The world of today, Excellencies, would certainly appear very different to the leaders who took the initiative to meet in Belgarde in 1961. While the global landscape has changed, the values and principles on which they laid the foundations of our Movement, namely "respect for sovereignty”, "peaceful settlement of disputes” and "international cooperation” – are as relevant today as they were at the time of our first Summit.
Our theme for the next three years – "Peace, Sovereignty and Solidarity for Development” – is in congruence with our founding principles and I congratulate you, Mr. Chairman, for shouldering the responsibility to carry it forward in this Summit.
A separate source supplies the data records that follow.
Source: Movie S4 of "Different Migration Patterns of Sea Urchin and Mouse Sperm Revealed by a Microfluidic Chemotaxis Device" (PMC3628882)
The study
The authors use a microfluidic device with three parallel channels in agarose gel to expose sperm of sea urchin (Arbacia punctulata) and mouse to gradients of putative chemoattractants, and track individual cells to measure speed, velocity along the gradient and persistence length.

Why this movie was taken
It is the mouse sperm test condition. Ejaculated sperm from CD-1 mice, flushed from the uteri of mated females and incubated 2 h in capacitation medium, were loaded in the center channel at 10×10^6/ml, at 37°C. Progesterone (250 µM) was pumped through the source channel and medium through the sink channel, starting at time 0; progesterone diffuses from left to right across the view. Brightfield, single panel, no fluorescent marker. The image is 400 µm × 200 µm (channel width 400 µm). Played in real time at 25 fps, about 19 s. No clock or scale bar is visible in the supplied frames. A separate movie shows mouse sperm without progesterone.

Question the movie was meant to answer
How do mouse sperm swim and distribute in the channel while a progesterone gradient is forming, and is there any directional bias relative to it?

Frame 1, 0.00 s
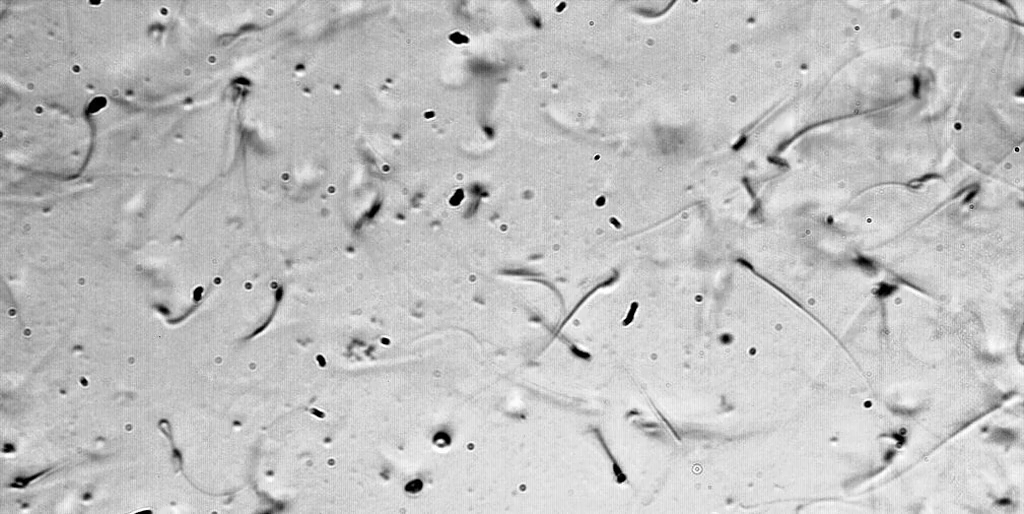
The system is a population of mouse sperm, each made of a hook-shaped head carrying DNA and acrosome, a mitochondria-packed midpiece, and a long flagellum whose dynein-driven bending pushes the cell forward. During capacitation, bicarbonate raises cAMP and PKA activity, membrane cholesterol is lost and the cytoplasm becomes more alkaline. Calcium entry through CatSper then supports deep, asymmetric hyperactivated bends. In human sperm, progesterone activates CatSper at nanomolar doses, but it is reported not to activate CatSper in mouse sperm (PMC9019019), so 250 µM is a strong test. The source lies to the left, so attraction should appear as a net leftward drift beyond random swimming. Diffusion across 400 µm takes minutes, and brightfield frames cannot show how far the gradient has formed, so the dose each cell meets is unknown.

At this moment the sperm lie throughout the channel and at several depths, with heads pointing in many directions and no obvious common alignment. Flagella range from nearly straight to strongly curved, and one near the lower left appears folded close to its head; this fits varied beat phases, perhaps some hyperactivation, but a still cannot prove motility. More sperm are discernible in the half away from the source, which could reflect loading or focus. Small round particles, probably uterine debris, lie among them.

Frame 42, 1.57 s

We do believe that cooperation, and Development Cooperation, is an essential means of promoting and developing international solidarity, of putting a human face on the impact of economic globalization. This becomes all the more important in the light of the adoption of the Sustainable Development Goals in the Agenda 2030 which, if implemented successfully, will transform the lives of all our citizens. It would be a reaffirmation of our commitment as a Movement to ensure the dignity and development of all humankind.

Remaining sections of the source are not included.